Researchers have called for urgent studies into the long-term safety of newer antiepileptic drugs after discovering that the number given to children has increased significantly over recent years, reports the June issue of British Journal of Clinical Pharmacology.
When the UK team studied antiepileptic drugs (AEDs) given to nearly 8,000 children over a 13-year period, they discovered that overall prescribing had risen by 19 per cent and there had been a five-fold increase in prescribing of newer AEDs.
The results follow a report by the European Medicines Agency (EMEA) which called for greater research into paediatric drugs for epilepsy.
“EMEA recommended further research into 21 antiepileptic drugs for children but didn’t indicate which ones should be prioritised” explains Professor Ian Wong from the Centre for Paediatric Pharmacy Research, a collaborative project run by the School of Pharmacy at the University of London, the UCL Institute of Child Health and Great Ormond Street Hospital.
“Our research has narrowed that list down to three drugs that have seen a massive rise in UK prescribing since 1993 – lamotrigine, topiramate and levetiracetam. The uptake of these drugs has been rapid, yet their long-term safety has not been established and further research must now be seen as a priority.”
Worldwide concern has been expressed about the need to reform regulations and develop better research structures for paediatric medicines, says Professor Wong, who is also a member of TEDDY - the Task-force of European Drug Development for the Young.
“The American Food and Drug Administration and the National Institutes of Health have been leading the process for paediatric drug reform over the last ten years. And the European Union has proposed the “Better Medicines for Children” regulation and devised a research strategy to improve paediatric medicines research in the hope of increasing the availability of licensed medicines for children” he says.
Concerns over paediatric AEDs have risen in recent years after prescribing restrictions were issued on vigabatrin in the late 1990s following reports that one-third of users suffered from visual field defects, ranging from asymptomatic to severe and potentially disabling.
In 2004, the National Institute for Health and Clinical Excellence – the UK Government’s advisory body on therapeutic interventions – stated that vigabatrin should only be prescribed in cases of West’s Syndrome (infantile spasms) and then only by an epilepsy specialist, a neurologist or a paediatric neurologist.

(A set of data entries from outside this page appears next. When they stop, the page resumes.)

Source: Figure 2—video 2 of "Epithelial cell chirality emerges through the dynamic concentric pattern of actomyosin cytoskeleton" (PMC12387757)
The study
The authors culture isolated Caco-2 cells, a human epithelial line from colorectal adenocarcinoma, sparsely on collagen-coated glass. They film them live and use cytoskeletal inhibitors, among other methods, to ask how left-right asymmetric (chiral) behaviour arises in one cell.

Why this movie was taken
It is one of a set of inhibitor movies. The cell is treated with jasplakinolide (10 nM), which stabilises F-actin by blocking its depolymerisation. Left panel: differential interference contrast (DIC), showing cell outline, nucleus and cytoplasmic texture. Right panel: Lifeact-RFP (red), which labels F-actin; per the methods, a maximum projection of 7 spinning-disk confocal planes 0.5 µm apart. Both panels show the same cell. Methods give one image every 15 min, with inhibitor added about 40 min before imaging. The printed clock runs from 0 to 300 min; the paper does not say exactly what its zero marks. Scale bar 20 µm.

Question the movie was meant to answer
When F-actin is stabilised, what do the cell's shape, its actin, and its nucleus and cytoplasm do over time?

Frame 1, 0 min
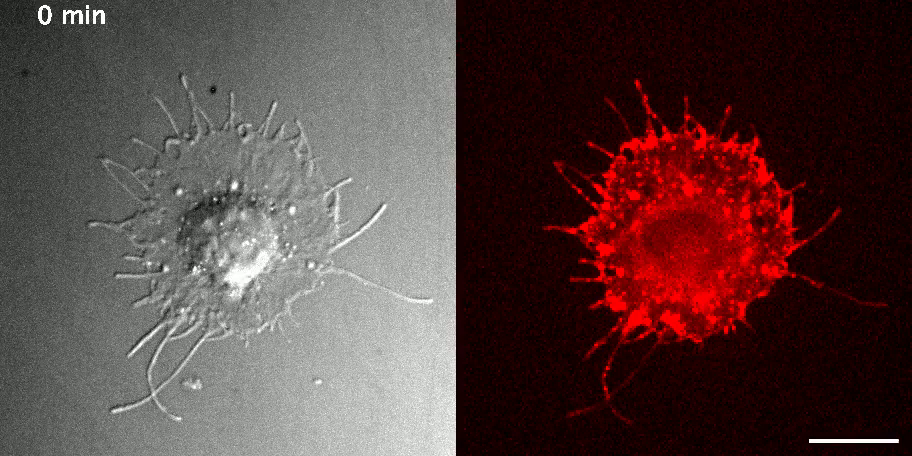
This is a single Caco-2 epithelial cell without neighbours, so any left-right bias in its behaviour must arise from its own cytoskeleton and its contact with collagen. In such cells, actin normally polymerises at the edge, is moved inward partly by myosin II, and is disassembled so that its subunits can be reused. That cycle can push the membrane outward and drag the cytoplasm and nucleus. Jasplakinolide blocks the disassembly step, so the movie asks which of these movements depend on turnover.

The cell is well spread and nearly round, about 45 µm across, with a thin peripheral lamella around a thick central region that holds the nucleus and many granules. Slender processes radiate from its margin, some curved; the longest, at the lower left, is about 30 µm. Lifeact labels them, so they contain F-actin; one frame cannot tell growing filopodia from retraction fibres. Lifeact is strongest in clumps along the margin, often at the bases of processes, with puncta across the lamella and a dimmer nuclear area. No long stress fibres or continuous actin rings are evident. The untreated cell in the study's companion movie looks different, with a smooth ruffling edge, actin bundles and no long filopodia, so the clumps and processes may already reflect the drug, probably present for some time. Rotation cannot be judged yet.

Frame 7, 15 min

Professor Wong and his research colleagues studied 7,721 patients from birth to 18, using data from the UK General Practice Research Database, analysing the results by age and the AED prescribed.
Their findings included:
- More than a quarter of a million prescriptions (257,663) were issued for AEDs during the study period. Of these, 69 per cent were for conventional AEDs and 31 per cent were for newer AEDs.
- The most commonly prescribed newer AED was lamotrigine, which accounted for 20 per cent of all prescriptions and 65 per cent of newer AED prescriptions.
- Valproate was the most commonly prescribed conventional AED, accounting for 36 per cent of all prescriptions and 52 per cent of conventional AED prescriptions.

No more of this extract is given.